У них родился сын… У него брат. Маленькое существо лежит в колыбели — наследник! Он занял место Никиты. Разве он хотел был наследником земель, богатств и чести Оленевых? Да, хотел. Он хотел быть главным для отца. Хотел его уважительной ласки, которую оказывают только наследникам. Хотел оправдать все его надежды. Сейчас у отца нет на него надежд. Всю жизнь он будет живым укором, и отец будет ненавидеть его за то, что поступил с ним несправедливо. Пока не поступил, но поступит. Бедный отец!
В этот же день к вечеру из Петербурга прибыла карета. В подробном письме князь Оленев сообщил о рождении сына, крещенного Константином, звал Никиту домой и на радостях прислал вдвое больше, чем обычно, денег.
— Примите мои поздравления, барин. — Гаврила приложился к руке Никиты.
— Да-да… Завтра же едем. По дороге заедем в Перовское к Алешке Корсаку. Надо его вещи к матери завезти да узнать, нет ли от него вестей.
— А уместна ли сейчас задержка, когда их сиятельство ожидают вашего приезда?
Никита ничего не ответил. Вид у него был хмурый, и Гаврила не стал задавать больше вопросов.
— Компоненты свои успеешь упаковать?
— Большую часть я здесь оставлю. Возьму только самое необходимое.
— У барина багажа саквояж, у камердинера вся карета… Возьми ты лучше все с собой. Неизвестно, вернемся ли мы в Москву. Батюшка денег прислал. Отсчитай, сколько я тебе должен.
Гаврила с трепетом принял тяжелый кошелек, заперся в своей комнате и в приятном нетерпении потер руки. Потом долго складывал монеты столбиками, вычеркивал в черной книге цифры, вписывал новые. Одно его заботило — брать ли с барина причитающиеся проценты, а если брать, то сколько? «Надо по справедливости… по справедливости…»— приговаривал он.
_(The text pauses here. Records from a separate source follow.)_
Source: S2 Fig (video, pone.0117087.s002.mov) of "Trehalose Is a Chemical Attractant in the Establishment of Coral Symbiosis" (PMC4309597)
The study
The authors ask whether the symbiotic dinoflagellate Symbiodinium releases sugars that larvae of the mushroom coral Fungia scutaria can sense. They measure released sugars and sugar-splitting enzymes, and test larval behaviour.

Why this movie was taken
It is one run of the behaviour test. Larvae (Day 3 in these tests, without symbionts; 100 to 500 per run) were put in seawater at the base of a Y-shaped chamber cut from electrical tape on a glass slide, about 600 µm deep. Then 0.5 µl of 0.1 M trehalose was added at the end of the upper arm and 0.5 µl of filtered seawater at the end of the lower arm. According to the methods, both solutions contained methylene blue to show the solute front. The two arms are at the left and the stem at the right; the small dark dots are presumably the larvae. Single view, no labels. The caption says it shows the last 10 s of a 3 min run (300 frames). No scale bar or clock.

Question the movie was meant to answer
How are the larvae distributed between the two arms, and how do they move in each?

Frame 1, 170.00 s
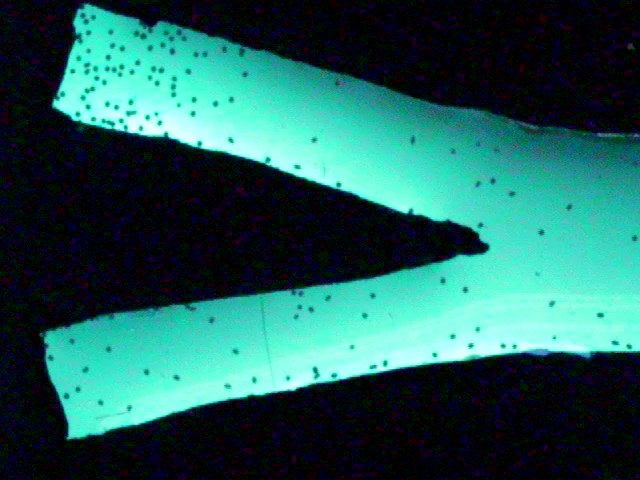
The swimmers are planula larvae of *Fungia scutaria*, small animals that, as known from other work, are driven by cilia covering their outer cell layer. At three days they have a well-developed mouth and pharynx (PMC6200823). These larvae lack symbionts: the species takes *Symbiodinium* from the water into its gut-lining cells, mostly through the mouth, although uptake before the mouth forms has also been reported (PMC4726165). Sensing a sugar leaking from the algae could therefore help a larva find or accept a partner. The test asks whether trehalose alone changes where larvae go and how they swim, with seawater in the other arm as the alternative.

By 170 s the population is already strongly uneven. Roughly 70 to 80 larvae crowd the closed end of the trehalose arm, where the sugar was added, and thin out sharply toward the fork. About half as many are spread along the seawater arm without a comparable cluster at its tip, and others remain around the junction and stem.

This pattern could come from larvae steering up a gradient, or from larvae arriving by chance and then slowing or turning more in sugar. A still frame cannot separate these. No dye front is distinguishable, so the extent of the trehalose is unknown; diffusion alone should carry it well under a millimetre in three minutes.

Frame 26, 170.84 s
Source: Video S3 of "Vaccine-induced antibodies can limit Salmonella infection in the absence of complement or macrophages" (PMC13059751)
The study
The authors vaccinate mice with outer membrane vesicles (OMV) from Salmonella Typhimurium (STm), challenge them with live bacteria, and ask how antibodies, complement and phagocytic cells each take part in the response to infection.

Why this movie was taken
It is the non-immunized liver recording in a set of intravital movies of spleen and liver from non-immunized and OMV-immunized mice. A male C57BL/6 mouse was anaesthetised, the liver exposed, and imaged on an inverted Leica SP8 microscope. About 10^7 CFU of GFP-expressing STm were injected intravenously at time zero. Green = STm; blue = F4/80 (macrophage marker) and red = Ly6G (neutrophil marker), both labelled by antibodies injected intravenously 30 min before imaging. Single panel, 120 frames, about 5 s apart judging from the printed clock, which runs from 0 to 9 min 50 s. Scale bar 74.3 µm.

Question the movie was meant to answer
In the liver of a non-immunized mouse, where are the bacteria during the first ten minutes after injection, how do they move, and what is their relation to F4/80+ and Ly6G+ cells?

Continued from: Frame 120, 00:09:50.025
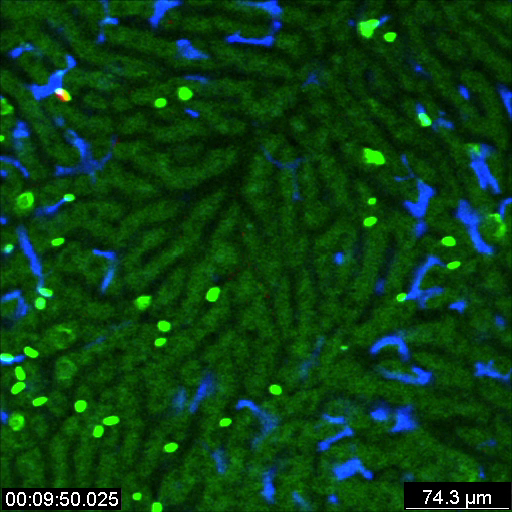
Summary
Liver sinusoids carry blood past Kupffer cells (F4/80+), which can bind bacteria from flow. The first half minute shows the baseline: dim, fixed spots are probably autofluorescence, and much brighter STm appear from about 0:40. The field holds about 40 GFP spots by 2:58, rises to the mid-50s around 6:40–7:40, then eases back to the mid-40s.

Most STm pass within one or two frames, some near the probable central vein. A minority arrest, and these build up: at 9:50 over half the visible spots lie at sites occupied for two minutes or more. Kupffer-cell contacts are often brief, but several last, including a tip contact from 2:38 to 9:50 and another from 4:32 on which F4/80 coverage grows. Several sites without visible F4/80 contact are also held for about seven minutes, so durable arrest is not confined to visible macrophages. One Ly6G+ neutrophil crawls slowly along its Kupffer cell and meets STm; others pass, and none gather.

Innate recognition, complement or natural antibody may support the binding, but none is labelled. For Gram-negative bacteria, Kupffer-cell capture is thought to depend largely on C3 (PMC13722319). Uptake and killing are not shown, and focus changes may mimic some losses.

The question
The movie answers this largely. From about 0:40, STm are scattered through the sinusoids, with some near the probable central vein. They pass through, arrest, wobble on weak attachments (5:57–6:31), or rarely creep at several µm per minute (6:56–9:00). About a quarter overlap F4/80+ cells, against about 16% expected by chance in this field. Contacts range from one frame to over seven minutes, and many STm have no visible macrophage contact, including at 9:50. Neutrophils are rare: one remains near STm and keeps one at its junction with the macrophage from about 7:56, while those passing at 0:10, 0:44, 1:14, 2:58–3:08, 4:32 and 5:32–5:37 neither stay nor visibly remove bacteria. In the companion OMV-immunized liver, fewer GFP spots are seen, but about 70% overlap F4/80 by the later minutes, at a similar chance level. Vaccination is therefore associated with a shift toward Kupffer cells, though each movie is one field. One plane sampled every 5 s cannot establish engulfment or the true residence of fast bacteria.

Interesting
1. STm hold for about seven minutes at several sites without visible F4/80, and one such STm creeps about 17 µm between 6:56 and 9:00, away from the probable central vein. Endothelium, narrow channels or hidden macrophage processes could retain the first; an unlabelled crawling cell, such as a monocyte, could carry the second. I am fairly sure of persistence and creep, but unsure of the mechanism or that each bacterium is the same. Z-stacks with endothelial, platelet and monocyte labels, plus Kupffer-cell depletion, would test this.

2. The resident neutrophil moves about 18 µm along its macrophage between 3:38 and 9:50, roughly 3 µm/min, overlapping F4/80 almost completely around 5:17–5:57 and then emerging at the other end, where STm lie. It may have crawled onto an arrested bacterium. Confidence in the crawl is moderate, because macrophage shape and focus also change; confidence in pursuit or uptake is low. Faster 3D tracking, with a pH-sensitive bacterial reporter for uptake, would help.

3. F4/80 progressively covers two long-held STm, from under a tenth of the spot area to nearly half on one Kupffer cell (4:32–9:50) and to about a third at the tip contact, while another long contact at the edge of the field loses coverage. Macrophage membrane spreading over bound bacteria is my favoured reading; slow focus drift is the alternative. Confidence is low to moderate. Z-stacks with a membrane label and an outside-only bacterial stain would decide.

4. Some GFP signals are broad, patchy or ring-like, and one site looks compact at 5:42, patchy at 6:31 and ring-like at 9:50. Defocused STm seem likeliest; bacteria inside an unlabelled phagocyte are possible. Confidence is low. Z-stacks with membrane and monocyte labels could distinguish them.

— Гаврила, друг, — услышал он. — Нет ли у тебя чего-нибудь от печали?? Чего-нибудь с незрелыми померанцами или с незначительным количеством арака, чтобы отпустила тоска? Худо мне…
Камердинер захлопнул книгу. Какие уж тут проценты? И пошел в соседний трактир, чтобы купить венгерского или волжской водки.